The power of coalitions, Batma says, is gathering many together to fight for a common cause.
“At the beginning, everyone was going to public hearings, screaming about their own problems, saying. ‘Give me, give me.’ What we’ve been teaching in our coalition is that the budget is not rubber that can be expanded. We need to work with the resources we have. Firstly, we teach our coalition members to fully understand the budget.”
Then, the coalition teaches the members how to prioritize the really important issues, put others on the back burner for a time, and even give the government recommendations on how to fund those top priorities. “We’re teaching them to have a conversation together, prepare together and give each one a role. Before it was chaos. Now we have a strategy.”
Although the coalition has notched many successes, and now includes 50 NGOs and other groups dedicated to the cause, there is still plenty of work left to be done. “Health care services should be free and accessible for everyone. We have a really poor population and people are selling their houses to cover their health care expenses,” Batma said.

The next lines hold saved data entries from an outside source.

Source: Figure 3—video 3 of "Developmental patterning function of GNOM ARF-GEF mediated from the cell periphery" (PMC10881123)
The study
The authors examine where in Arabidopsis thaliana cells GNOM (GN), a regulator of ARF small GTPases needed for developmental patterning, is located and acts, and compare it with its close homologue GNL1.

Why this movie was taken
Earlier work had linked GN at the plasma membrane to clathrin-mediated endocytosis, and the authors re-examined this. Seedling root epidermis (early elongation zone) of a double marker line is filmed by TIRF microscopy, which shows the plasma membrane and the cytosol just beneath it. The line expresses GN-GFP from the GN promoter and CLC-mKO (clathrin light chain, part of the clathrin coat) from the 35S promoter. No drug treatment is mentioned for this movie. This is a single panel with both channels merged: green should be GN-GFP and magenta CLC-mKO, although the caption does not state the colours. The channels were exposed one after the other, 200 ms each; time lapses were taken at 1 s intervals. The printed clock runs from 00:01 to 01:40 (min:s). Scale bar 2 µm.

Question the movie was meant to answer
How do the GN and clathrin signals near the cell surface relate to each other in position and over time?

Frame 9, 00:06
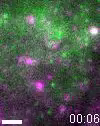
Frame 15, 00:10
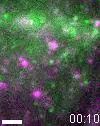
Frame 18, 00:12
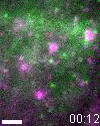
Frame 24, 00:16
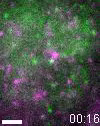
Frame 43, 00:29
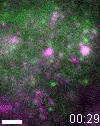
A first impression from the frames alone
Small clathrin foci recur about half a micrometre from the same GNOM sites. Seen: beside the low right-flank site, a small clathrin focus comes and goes about 0.5 µm away in the first 12 s, and another stays at 0.5-0.6 µm from about 01:19 to 01:38. Small foci also appear about 0.4-0.8 µm from the upper of the two lower puncta at 00:37, 00:44-00:46 and 01:18-01:24. Inference: GNOM could mark the border of a membrane patch where pits recur without entering the coat. The overlap figures in the summary cannot exclude this: they used a radius of 0.25 µm, and shifting the channels in time preserves any fixed spatial pattern.

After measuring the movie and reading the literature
Clathrin pits near GNOM spots look like chance
Small clathrin pits do keep appearing about half a micrometre from two GNOM spots on one plant cell surface, but over all 24 GNOM spots in that movie they are no more common at that distance (63 seen, 66 expected) than around displaced positions.

Two tests could not be run: a second GNOM-clathrin field, and a pit marker such as TPLATE beside GNOM. Everything about GNOM below rests on one field.

GNOM forms long-lived spots at the surface of Arabidopsis root cells, which the authors call distinct from clathrin-coated pits. The first reader saw small clathrin foci returning about half a micrometre from two of them and suggested that GNOM borders a pit-prone patch.

The sightings are real. In the separate channel movies I tracked foci that stayed in place. Beside the flank spot they sat at 0.61 µm (1-13 s), 0.51 µm (83-98 s) and 0.48 µm (87-100 s); beside the upper of the two lower spots at 0.46 µm (33-45 s), 0.81 µm (42-53 s) and 0.49 µm (73-93 s), among others. They lie at many angles, and one sat on the flank spot itself for 17 s.

The inference fails the test the reader asked for. Around 24 of 24 GNOM spots, 63 stationary foci lay at 0.3-0.7 µm, where displaced copies of the GNOM pattern predict 66 (p=0.70). Locally shifted sites agree. Planted foci were detected in 92% of trials at a ratio of about 1.32 but missed at 1.23, so a weak effect is not excluded.

Some results go against me. The two named spots have 12 foci where 5.4 are expected (p=0.001), and the eight brightest spots lean upward, 24 against 19.4 (p=0.12). But the named pair was chosen because foci had been seen there. The other 22 spots have 51 against 60.9 expected, and counts vary between spots no more than between random points (p=0.41). Three or more of 17 random points match the busiest spots in 24% of draws.

Arbitrary cortex does the same. In 2 of 2 CLC2-GFP movies, one wild type and one gnom mutant, random points have a median of five stationary foci in the same ring, and most such tracks vanish when frames are shuffled. These are etiolated seedlings, not roots, so they show only that such recurrence needs no GNOM.

Seen: recurring foci beside two spots, and no overall excess. Inferred, about 90%: chance neighbours on a cortex crowded with pits, as the paper's densities suggest. Untested: mechanism, and whether each focus is an endocytic pit. The paper's Figure 3 shows such neighbours without comment.

Separately, 13 tracks fell within 0.2 µm of 9 of 24 GNOM spots, 5.8 expected. Crosstalk of about 13% and passing Golgi or endosome bodies leave this unproven. It cautions against a strict 'distinct' but does not support a border.

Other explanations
1. GNOM marks the border of a pit-prone patch (about 5%). For: the two named sites; clathrin occupancy at 0.3-0.7 µm of 76 of 100 s beside the upper site (top 2% of random points; flank 59 s, top 14%); upward lean of the eight brightest sites (p=0.12). Against: no excess over 24 sites, over the 17 brighter (ratio 1.07, p=0.36) or over the other 22; GN brightness against count rho 0.27, p=0.30, n=17; scattered angles.
2. Misregistered channels displacing true overlap (<2%). Against: cross-correlation peaks at zero shift.
3. Noise or mobile Golgi/TGN bodies for the named foci (<3%). Against: tracks stay in place up to about 20-30 s; 252 against 21-58 shuffled.
4. GNOM repels foci (about 2%). For: the other 22 sites lean low (p=0.06 for depletion). Against: all 24 show none (p=0.30), and the core within 0.2 µm has an excess (13 against 5.8).

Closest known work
Nearest, opened: PMC10881123 (source). Same movie; reports GN structures distinct from pits and unchanged pit density in gn^s; does not test distances. What is left as new is only the negative distance test in one field. It cites Naramoto 2010 for GN-clathrin co-localisation; that paper was not found by search, so is known here only through the source. PMC7615741 (opened at selected passages): plant endocytosis organised by TPLATE-complex condensates nucleating through anionic phospholipids; same process, no GNOM in the passages read. Not opened, listings only: PMC5401915 and PMC9623095 (plant endocytic foci, clathrin dynamics), PMC5943408 (GBF1 at clathrin-independent sites in animal cells).

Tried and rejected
Misregistration: cross-correlation peaks at zero shift. Green bleed into red: the brightest GN site has red -2.4 at its core. Red bleed into green: GFP rises 3.4 for a CLC rise of 26 at small foci away from GN (n=152), so about 13% crosstalk or shared signal exists.
Hotspot reuse: non-overlapping tracks recur within 0.2 µm more often than at larger distances (3.58 against 1.78-2.49 per unit area), but not at 0.2-1.2 µm; broken tracks may contribute.
Side result, outside the claim: 13 CLC tracks lie within 0.2 µm of 9 of 24 GN sites, 5.8 expected (p=0.001); 9 tracks at the 17 brighter sites (p=0.016). This speaks against strict 'distinct', but crosstalk, Golgi/TGN bodies, permissive site choice and several bands tested leave it unproven.

The coalition is currently working to harness new technology to monitor the public procurement process, increase the efficiency of budget analysis and is finalizing an application, baa.kg, to use analytical models in real time. “It will allow fast analysis and understanding of the budget. We need information to have proof and conclusions. In the past, we had to go to the portal and make an official requisition for information and then wait to hear back. With this model, we get the information much quicker,” Batma said.
The road ahead
Although Batma is long retired from her state medical job and hopes more young people will take on the work she and her colleagues have spent so many years on moving forward, she is still driven to keep working with the coalition (“learning, learning and more learning”) to help make a brighter future for the people it serves.
Holding her cat, Dayra, (which loosely translates to ‘giving happiness’), she reminisces about the time in fourth grade, when she was chosen to spend a year studying ballet in what was then Leningrad. That exposure to opera, to classical music and dance struck a chord in her back then and helps her to this day. “Music helps us to be optimistic. Music, dance, flowers, and animals are an inspiration.” she says.
After all these years of advocacy, what would Batma view as success when she finally hands her work over to successors? “Success will be that our health sector is transparent, open, and fair for everyone. It would mean that ordinary people – patients, citizens, know our rights in the health sector and how to use these rights. That would be the ultimate success for me.”